Action item: In the records below, find the line with "Frame 2, 3 h", then copy each line exactly until you have copied the line with "The uninfected population". Leave any picture out.

The data:
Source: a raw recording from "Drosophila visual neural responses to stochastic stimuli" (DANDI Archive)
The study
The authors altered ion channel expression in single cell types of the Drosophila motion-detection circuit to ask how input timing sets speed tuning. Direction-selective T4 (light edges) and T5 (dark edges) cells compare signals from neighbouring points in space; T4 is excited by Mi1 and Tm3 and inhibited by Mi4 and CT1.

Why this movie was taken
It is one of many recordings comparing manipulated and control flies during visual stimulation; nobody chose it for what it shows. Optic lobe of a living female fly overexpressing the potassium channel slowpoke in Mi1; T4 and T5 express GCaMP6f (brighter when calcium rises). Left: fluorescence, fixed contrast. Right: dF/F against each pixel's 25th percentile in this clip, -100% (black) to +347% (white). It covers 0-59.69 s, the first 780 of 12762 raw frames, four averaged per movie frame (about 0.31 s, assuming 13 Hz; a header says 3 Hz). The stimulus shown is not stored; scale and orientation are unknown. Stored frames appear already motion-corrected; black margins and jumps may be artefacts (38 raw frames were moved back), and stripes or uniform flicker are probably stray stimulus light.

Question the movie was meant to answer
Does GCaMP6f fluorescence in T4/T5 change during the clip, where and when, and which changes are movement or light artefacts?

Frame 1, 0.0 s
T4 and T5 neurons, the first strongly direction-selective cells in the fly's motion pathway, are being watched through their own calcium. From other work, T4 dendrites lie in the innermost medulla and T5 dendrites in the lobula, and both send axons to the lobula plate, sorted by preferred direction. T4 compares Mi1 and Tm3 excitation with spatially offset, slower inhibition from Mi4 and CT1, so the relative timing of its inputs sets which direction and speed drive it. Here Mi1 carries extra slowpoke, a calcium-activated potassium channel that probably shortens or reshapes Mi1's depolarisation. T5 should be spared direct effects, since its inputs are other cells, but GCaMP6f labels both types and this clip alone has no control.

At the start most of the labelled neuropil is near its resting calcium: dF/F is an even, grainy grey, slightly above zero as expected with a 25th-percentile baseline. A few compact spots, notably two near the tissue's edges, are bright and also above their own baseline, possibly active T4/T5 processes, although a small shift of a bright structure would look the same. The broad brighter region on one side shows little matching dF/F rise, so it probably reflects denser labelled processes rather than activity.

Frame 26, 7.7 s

---

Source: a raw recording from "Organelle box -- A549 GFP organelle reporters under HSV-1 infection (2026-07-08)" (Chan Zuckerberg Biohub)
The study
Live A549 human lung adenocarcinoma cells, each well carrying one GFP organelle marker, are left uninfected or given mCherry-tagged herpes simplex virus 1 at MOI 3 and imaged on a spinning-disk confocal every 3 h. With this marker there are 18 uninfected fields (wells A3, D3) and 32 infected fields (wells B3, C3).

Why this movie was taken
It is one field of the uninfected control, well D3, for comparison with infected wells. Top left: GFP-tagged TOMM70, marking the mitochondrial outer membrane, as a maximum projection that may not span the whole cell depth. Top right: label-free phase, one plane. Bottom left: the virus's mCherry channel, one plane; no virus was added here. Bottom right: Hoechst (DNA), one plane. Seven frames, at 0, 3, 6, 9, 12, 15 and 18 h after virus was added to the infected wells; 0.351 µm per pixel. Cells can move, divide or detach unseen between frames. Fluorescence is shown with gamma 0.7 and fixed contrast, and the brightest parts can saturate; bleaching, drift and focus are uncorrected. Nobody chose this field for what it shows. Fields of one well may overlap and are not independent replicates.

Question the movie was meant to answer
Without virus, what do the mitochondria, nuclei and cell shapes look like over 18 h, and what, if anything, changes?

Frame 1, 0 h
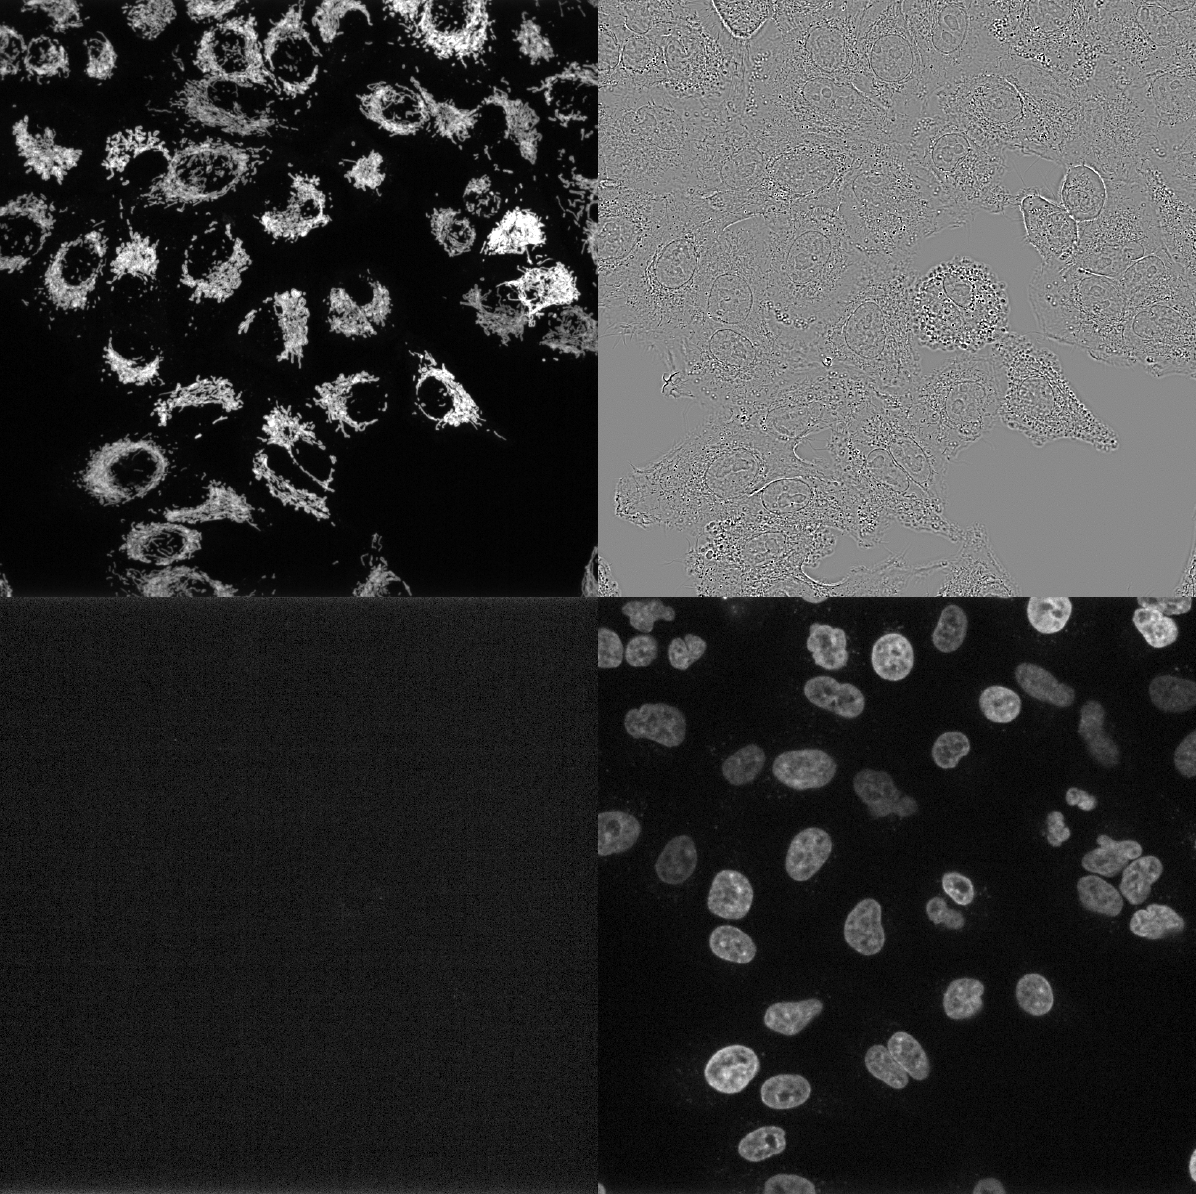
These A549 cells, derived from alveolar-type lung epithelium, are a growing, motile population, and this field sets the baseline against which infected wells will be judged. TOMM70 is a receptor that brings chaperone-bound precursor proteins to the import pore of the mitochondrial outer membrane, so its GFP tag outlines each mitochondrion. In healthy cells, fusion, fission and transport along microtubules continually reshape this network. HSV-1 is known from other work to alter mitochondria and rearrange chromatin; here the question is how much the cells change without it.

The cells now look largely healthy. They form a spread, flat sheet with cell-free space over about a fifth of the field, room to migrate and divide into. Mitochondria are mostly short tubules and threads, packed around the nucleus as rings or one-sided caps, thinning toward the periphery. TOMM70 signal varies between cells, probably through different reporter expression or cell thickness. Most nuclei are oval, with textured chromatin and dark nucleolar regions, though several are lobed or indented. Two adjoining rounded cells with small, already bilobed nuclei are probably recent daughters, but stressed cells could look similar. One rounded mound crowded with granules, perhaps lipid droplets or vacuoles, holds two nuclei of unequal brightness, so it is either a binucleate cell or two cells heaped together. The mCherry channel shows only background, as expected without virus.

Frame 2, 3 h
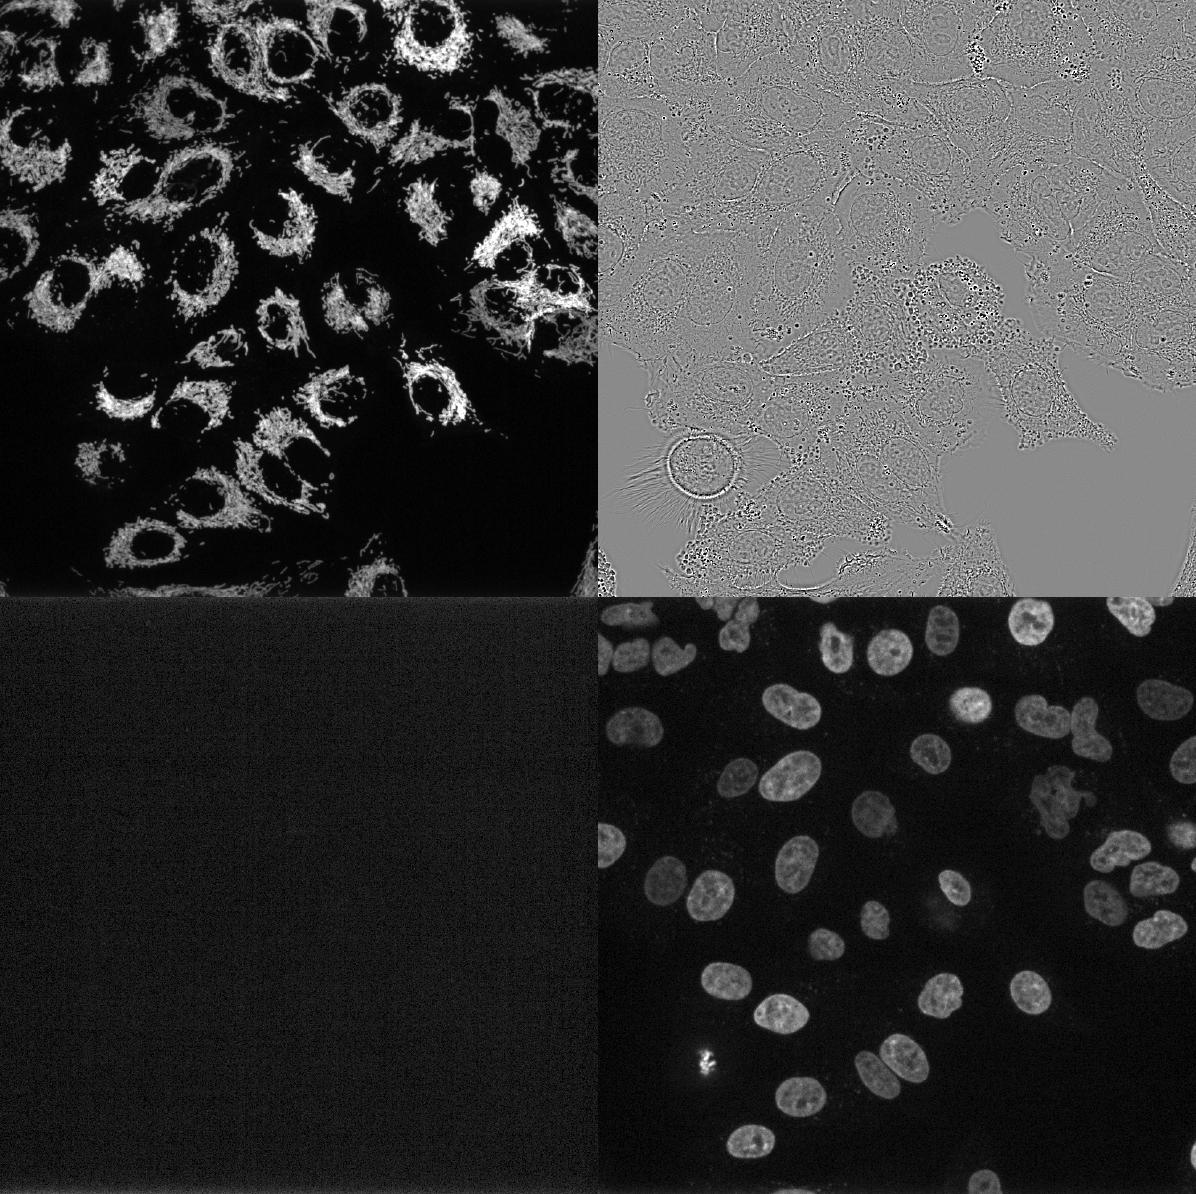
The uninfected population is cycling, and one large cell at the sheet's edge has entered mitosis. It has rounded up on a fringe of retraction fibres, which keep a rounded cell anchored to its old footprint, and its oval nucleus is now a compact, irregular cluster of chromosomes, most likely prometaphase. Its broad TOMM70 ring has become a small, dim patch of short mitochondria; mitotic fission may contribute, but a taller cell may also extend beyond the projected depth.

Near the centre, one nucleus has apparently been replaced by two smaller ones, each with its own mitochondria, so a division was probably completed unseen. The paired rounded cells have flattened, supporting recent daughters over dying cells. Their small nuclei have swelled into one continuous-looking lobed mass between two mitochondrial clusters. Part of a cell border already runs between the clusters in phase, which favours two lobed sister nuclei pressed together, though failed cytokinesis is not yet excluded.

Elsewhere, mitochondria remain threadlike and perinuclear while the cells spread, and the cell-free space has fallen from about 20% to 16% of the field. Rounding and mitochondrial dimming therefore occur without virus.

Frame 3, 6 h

Exercise result:
Frame 2, 3 h
The uninfected population is cycling, and one large cell at the sheet's edge has entered mitosis. It has rounded up on a fringe of retraction fibres, which keep a rounded cell anchored to its old footprint, and its oval nucleus is now a compact, irregular cluster of chromosomes, most likely prometaphase. Its broad TOMM70 ring has become a small, dim patch of short mitochondria; mitotic fission may contribute, but a taller cell may also extend beyond the projected depth.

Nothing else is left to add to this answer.